Activity
Only a number is expected in reply: the count of lines below where the word "injected" occurs.

Items from a data source
Start of Block
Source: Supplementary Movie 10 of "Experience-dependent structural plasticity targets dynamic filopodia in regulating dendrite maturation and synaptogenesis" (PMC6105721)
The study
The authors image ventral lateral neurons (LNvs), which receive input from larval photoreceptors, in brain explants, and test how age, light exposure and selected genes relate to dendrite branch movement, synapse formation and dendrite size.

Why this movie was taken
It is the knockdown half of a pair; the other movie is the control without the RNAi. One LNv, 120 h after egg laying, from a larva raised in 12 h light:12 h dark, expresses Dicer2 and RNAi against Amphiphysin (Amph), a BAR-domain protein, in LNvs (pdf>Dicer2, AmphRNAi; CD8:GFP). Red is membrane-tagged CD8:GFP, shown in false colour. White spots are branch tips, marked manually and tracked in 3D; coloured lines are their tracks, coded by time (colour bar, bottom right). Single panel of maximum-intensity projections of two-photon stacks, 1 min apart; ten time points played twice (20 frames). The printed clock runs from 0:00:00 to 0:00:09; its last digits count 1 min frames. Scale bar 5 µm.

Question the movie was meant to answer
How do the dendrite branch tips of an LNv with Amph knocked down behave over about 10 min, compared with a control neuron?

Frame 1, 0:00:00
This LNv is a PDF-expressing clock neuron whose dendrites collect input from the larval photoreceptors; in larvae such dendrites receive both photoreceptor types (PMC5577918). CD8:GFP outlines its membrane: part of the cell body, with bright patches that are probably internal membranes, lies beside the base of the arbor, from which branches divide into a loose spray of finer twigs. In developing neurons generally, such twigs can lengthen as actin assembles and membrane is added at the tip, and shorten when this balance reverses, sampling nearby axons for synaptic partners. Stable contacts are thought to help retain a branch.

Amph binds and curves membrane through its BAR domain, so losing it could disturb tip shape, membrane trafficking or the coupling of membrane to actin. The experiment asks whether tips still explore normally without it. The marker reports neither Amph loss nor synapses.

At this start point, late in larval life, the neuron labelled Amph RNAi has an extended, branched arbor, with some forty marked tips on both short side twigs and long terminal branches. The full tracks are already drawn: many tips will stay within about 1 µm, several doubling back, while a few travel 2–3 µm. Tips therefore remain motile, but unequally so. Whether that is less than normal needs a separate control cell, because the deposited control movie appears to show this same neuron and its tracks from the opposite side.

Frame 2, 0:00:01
End of Block
Start of Block
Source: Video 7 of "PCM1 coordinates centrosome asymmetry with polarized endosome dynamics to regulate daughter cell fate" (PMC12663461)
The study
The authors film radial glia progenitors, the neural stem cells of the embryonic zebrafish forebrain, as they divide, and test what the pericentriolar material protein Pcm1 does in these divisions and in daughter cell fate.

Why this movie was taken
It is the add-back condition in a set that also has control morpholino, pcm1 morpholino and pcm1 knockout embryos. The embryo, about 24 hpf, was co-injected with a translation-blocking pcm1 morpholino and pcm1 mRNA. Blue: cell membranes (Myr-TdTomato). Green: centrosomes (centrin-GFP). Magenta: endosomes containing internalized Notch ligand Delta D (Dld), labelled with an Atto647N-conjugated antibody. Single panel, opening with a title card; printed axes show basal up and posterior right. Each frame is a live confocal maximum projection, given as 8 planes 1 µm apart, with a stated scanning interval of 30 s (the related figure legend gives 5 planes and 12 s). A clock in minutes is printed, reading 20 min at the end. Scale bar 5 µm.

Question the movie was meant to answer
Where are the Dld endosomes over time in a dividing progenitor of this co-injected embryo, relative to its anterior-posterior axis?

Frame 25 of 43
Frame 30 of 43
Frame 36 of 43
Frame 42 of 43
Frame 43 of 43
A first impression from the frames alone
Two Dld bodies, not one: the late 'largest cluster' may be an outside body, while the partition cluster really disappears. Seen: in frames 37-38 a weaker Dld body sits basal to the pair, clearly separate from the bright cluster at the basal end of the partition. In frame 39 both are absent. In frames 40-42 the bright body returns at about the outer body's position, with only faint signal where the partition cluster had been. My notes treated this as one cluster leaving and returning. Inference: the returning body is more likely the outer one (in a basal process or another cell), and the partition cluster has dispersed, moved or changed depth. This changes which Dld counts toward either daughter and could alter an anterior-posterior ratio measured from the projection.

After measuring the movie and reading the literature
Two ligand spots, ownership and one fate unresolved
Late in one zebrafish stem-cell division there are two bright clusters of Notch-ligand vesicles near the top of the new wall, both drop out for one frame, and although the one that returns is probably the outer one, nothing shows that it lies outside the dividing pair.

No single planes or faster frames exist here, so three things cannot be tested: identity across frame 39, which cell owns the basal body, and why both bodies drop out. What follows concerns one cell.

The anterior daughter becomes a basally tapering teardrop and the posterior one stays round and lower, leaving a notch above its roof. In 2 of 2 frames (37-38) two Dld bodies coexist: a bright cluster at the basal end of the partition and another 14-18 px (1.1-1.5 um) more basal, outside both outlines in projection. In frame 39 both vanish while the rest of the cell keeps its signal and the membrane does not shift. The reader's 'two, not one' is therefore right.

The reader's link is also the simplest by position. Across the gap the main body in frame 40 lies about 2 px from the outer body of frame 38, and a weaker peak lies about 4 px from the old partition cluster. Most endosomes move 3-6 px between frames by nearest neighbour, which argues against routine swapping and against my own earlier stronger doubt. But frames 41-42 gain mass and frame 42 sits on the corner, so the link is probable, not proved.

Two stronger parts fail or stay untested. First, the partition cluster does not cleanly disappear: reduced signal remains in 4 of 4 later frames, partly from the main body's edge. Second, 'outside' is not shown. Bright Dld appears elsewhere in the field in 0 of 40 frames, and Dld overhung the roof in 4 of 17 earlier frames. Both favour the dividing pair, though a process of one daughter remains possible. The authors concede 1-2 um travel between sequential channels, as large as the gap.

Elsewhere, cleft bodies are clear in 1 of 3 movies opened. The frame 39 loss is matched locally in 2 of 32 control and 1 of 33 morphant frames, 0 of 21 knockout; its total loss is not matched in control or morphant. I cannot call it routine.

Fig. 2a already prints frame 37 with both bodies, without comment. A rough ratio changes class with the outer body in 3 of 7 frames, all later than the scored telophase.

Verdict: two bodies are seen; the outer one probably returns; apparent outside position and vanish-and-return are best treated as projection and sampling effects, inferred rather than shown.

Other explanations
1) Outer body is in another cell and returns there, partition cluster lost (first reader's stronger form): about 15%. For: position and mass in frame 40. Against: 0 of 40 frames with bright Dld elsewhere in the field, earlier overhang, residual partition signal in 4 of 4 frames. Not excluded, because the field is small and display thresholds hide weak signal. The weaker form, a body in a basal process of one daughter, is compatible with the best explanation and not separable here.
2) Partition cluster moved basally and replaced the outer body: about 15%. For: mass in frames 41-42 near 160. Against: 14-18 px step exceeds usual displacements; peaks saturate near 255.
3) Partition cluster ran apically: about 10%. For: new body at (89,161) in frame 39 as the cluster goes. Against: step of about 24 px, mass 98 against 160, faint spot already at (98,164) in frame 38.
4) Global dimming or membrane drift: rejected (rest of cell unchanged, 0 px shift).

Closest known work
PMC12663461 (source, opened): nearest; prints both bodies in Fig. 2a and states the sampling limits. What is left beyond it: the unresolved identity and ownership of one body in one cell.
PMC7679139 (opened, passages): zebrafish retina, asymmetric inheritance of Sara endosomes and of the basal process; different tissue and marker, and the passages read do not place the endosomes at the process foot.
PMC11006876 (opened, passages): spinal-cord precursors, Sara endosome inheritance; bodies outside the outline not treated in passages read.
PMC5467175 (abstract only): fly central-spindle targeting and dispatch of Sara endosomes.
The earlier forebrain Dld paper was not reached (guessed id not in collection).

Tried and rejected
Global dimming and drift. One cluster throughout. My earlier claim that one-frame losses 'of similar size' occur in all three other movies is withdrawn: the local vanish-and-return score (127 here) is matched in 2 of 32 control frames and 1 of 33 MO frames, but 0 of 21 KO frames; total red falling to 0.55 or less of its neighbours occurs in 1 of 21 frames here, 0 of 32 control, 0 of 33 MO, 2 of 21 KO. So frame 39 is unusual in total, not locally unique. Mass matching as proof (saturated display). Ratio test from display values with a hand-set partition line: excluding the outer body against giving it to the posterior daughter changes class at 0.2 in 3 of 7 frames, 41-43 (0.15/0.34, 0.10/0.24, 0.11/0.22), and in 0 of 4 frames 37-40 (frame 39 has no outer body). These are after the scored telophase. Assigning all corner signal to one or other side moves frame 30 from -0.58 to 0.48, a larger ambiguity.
End of Block
Start of Block
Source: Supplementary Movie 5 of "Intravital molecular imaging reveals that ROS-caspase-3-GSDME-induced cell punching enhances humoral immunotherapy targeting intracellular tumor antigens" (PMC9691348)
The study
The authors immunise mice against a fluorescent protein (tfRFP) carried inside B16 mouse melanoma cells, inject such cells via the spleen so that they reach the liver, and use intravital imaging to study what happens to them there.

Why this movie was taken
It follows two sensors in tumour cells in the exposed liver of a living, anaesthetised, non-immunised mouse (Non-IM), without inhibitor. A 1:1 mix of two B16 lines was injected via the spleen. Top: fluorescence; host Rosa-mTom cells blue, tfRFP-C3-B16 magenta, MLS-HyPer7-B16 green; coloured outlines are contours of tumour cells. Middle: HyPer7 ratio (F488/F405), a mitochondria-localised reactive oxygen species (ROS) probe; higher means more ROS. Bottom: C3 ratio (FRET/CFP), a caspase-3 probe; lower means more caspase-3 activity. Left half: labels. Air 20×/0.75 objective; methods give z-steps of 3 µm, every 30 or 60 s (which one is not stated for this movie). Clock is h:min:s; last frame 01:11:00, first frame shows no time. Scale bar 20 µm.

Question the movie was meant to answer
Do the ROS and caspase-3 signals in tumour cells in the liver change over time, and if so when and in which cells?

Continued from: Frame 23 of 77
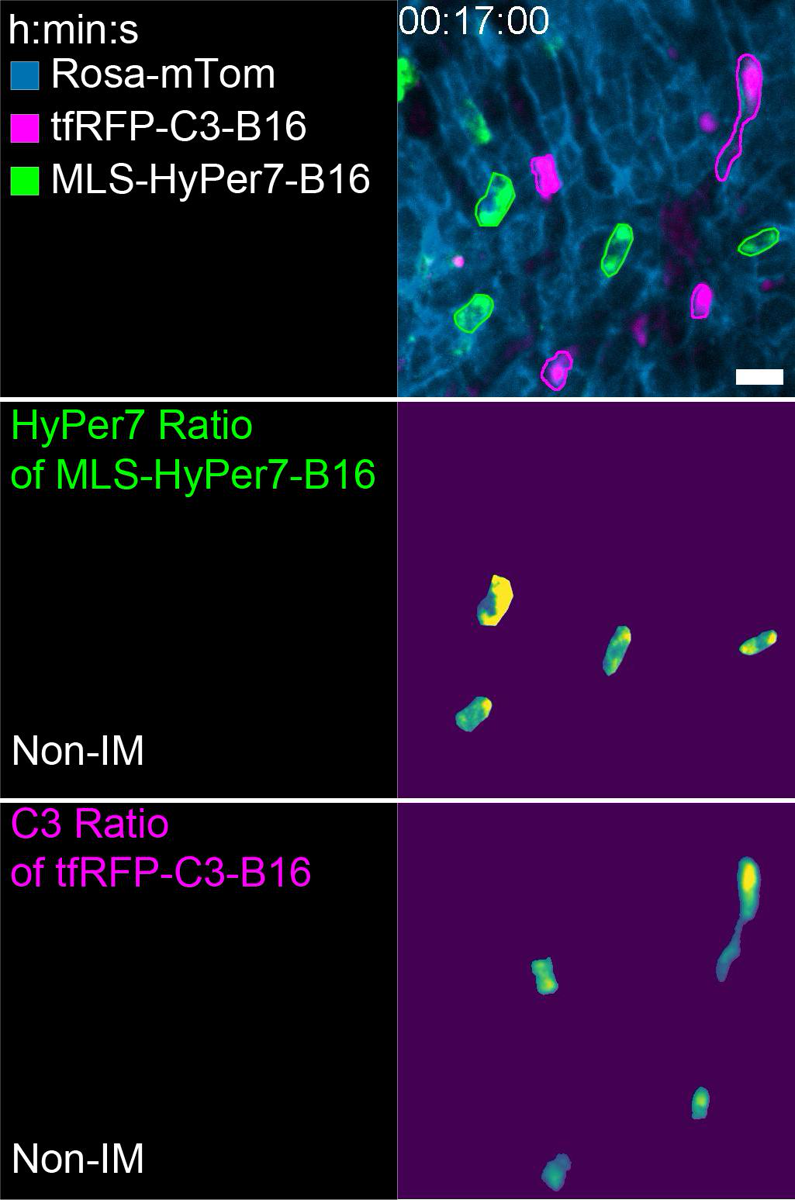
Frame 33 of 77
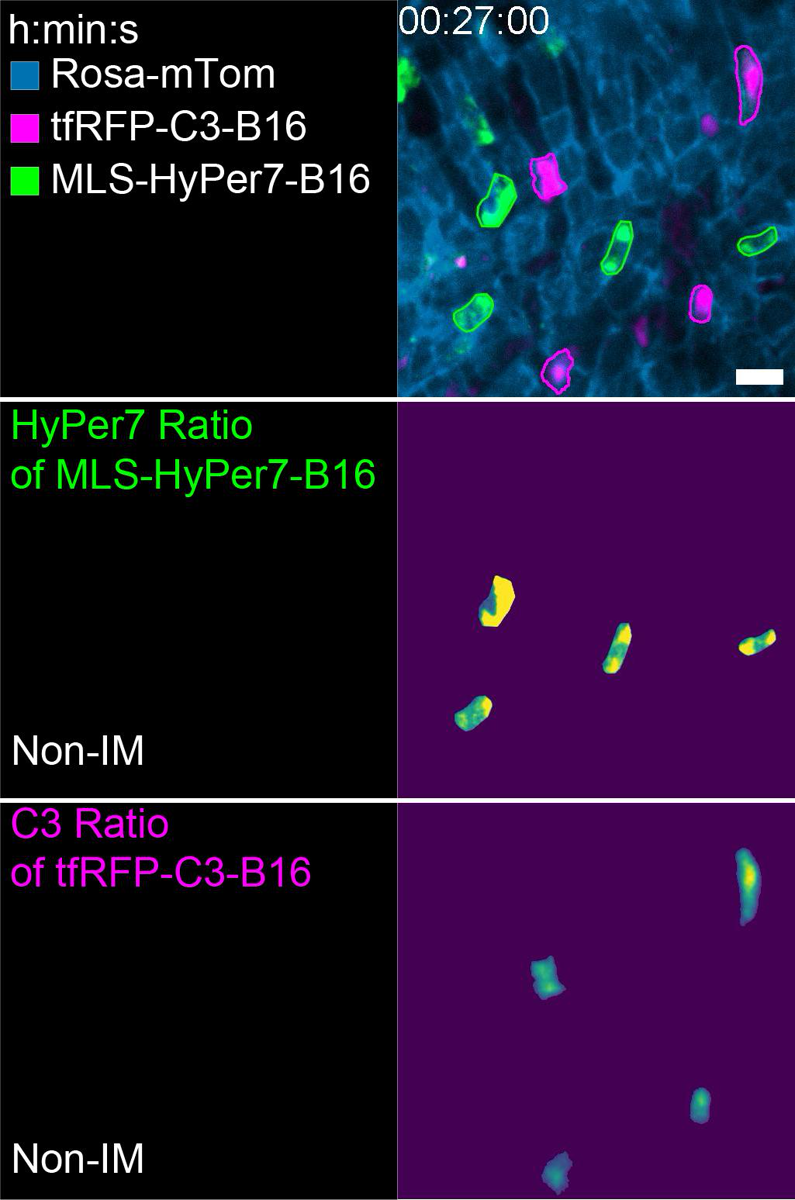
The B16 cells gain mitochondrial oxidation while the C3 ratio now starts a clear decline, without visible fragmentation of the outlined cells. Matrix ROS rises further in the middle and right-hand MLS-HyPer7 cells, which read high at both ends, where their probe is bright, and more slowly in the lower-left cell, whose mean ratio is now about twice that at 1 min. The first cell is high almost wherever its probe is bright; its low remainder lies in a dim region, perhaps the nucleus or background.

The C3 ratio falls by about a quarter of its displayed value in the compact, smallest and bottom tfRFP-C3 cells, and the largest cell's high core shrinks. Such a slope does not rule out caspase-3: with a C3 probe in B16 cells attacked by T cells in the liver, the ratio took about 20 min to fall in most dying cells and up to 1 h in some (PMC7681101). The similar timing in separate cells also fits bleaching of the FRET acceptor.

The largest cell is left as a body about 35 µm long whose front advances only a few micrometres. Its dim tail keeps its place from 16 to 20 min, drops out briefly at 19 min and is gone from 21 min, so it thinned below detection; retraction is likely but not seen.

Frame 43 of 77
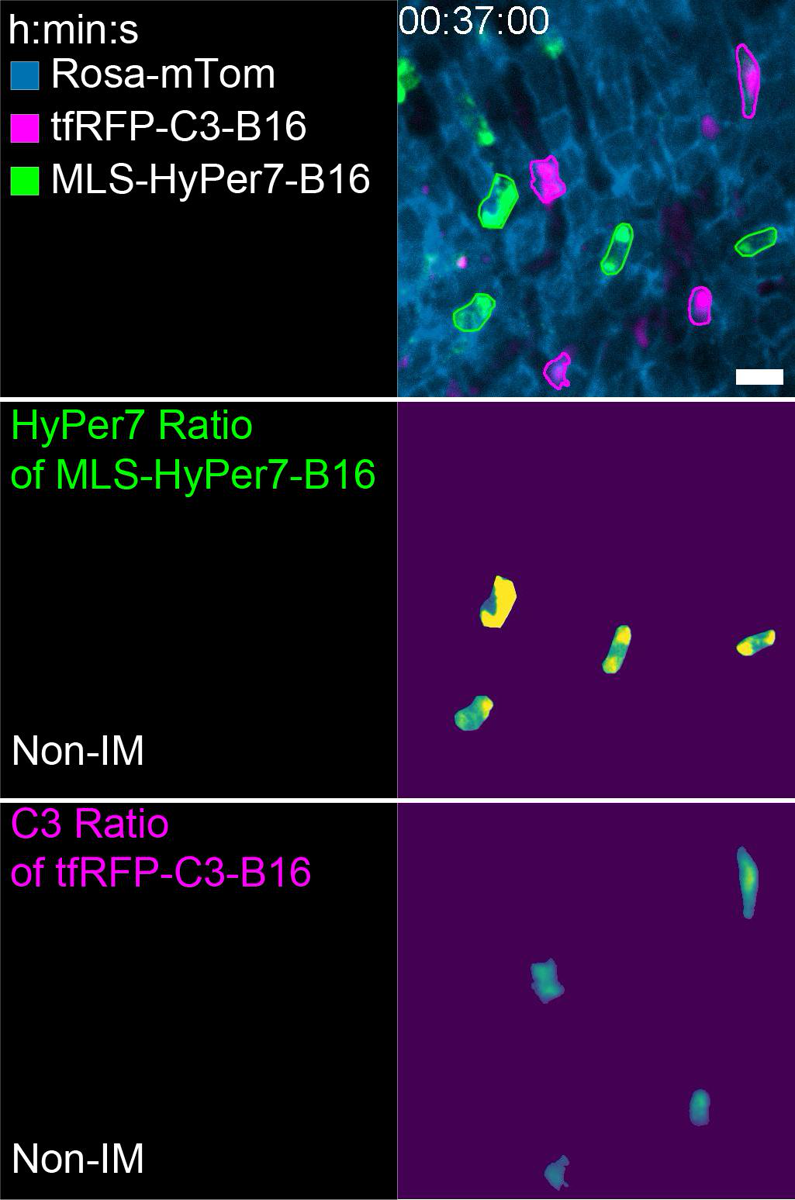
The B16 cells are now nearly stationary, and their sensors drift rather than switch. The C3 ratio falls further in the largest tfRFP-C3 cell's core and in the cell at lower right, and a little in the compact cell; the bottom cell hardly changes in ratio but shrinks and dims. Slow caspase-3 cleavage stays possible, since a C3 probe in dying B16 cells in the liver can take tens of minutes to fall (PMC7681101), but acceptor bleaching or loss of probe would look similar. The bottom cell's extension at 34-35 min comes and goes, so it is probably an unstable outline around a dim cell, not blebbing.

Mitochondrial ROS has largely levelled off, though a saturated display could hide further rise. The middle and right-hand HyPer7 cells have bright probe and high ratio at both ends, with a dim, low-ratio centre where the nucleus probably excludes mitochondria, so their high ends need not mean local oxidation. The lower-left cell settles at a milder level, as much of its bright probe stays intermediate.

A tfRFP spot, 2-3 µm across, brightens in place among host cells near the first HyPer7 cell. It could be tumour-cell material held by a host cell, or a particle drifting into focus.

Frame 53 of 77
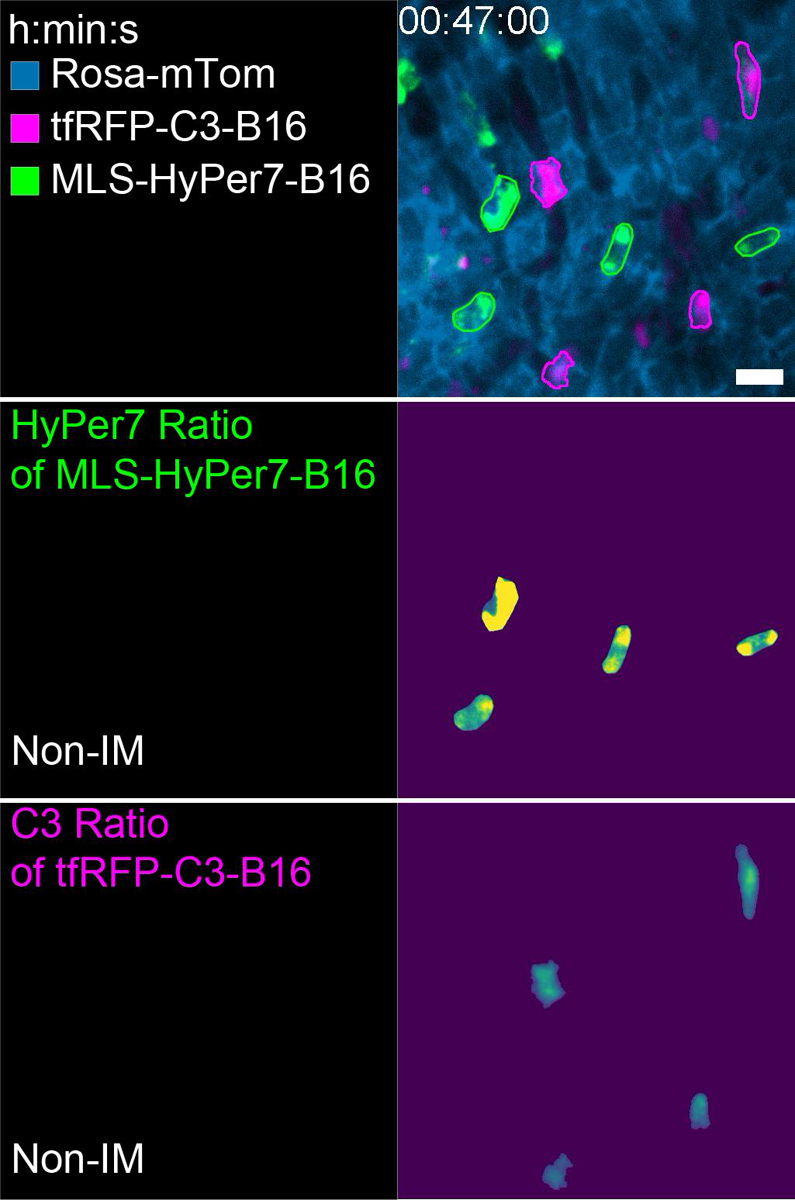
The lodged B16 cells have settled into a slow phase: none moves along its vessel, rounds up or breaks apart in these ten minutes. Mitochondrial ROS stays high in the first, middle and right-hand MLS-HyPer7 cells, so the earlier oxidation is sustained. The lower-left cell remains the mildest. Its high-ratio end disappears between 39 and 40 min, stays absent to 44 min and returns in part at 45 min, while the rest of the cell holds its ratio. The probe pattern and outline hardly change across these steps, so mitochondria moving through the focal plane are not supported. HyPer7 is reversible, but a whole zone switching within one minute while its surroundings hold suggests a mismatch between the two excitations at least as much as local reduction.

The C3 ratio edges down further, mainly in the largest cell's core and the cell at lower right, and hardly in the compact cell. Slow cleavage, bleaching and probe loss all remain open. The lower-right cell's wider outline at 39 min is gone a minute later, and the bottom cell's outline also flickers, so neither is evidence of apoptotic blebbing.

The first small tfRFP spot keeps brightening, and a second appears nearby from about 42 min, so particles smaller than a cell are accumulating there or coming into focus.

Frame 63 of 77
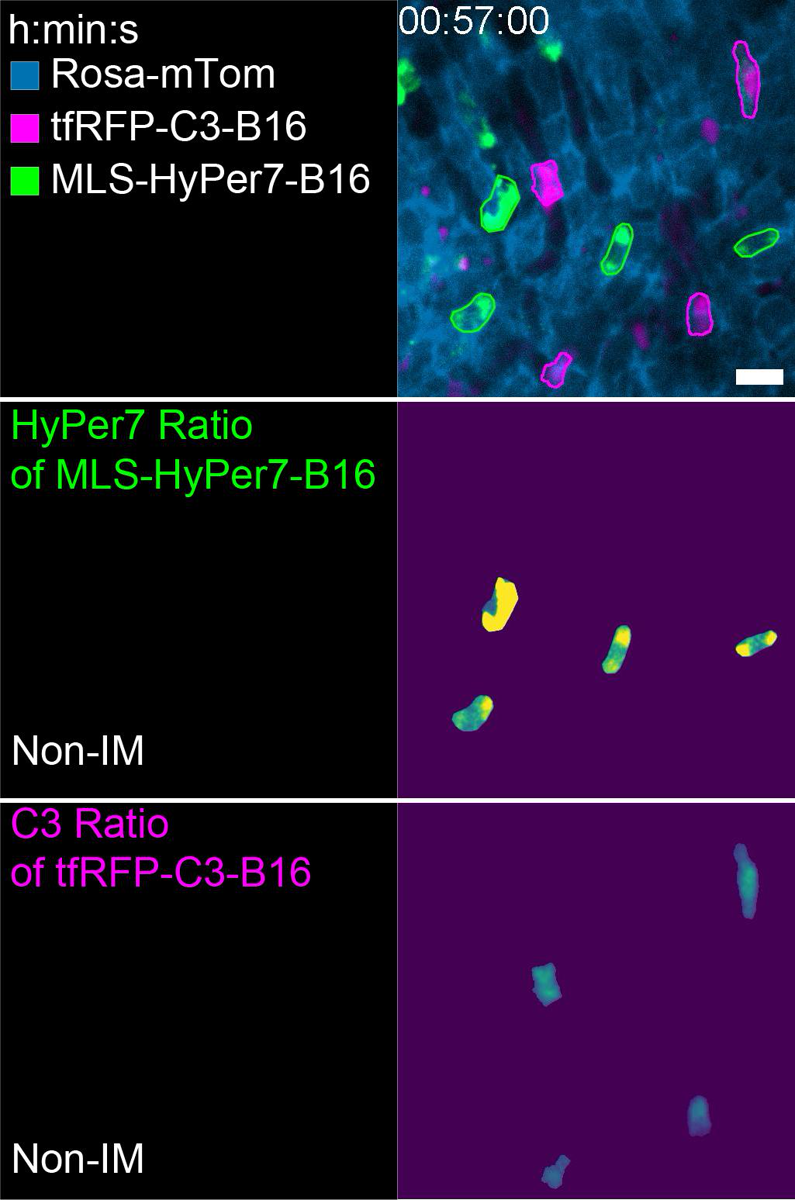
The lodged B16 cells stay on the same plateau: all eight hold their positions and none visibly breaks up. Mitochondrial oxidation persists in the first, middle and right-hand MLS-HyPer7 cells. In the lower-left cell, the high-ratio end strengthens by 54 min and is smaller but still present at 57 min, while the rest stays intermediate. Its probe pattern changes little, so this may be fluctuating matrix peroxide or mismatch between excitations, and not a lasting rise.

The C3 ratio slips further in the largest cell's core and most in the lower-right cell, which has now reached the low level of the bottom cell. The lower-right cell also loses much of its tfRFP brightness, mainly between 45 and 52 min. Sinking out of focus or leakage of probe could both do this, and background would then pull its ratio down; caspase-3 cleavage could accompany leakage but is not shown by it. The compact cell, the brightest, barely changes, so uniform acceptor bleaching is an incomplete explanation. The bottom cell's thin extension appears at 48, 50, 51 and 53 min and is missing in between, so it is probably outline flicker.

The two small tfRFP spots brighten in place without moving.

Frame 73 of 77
End of Block
Response to this task
3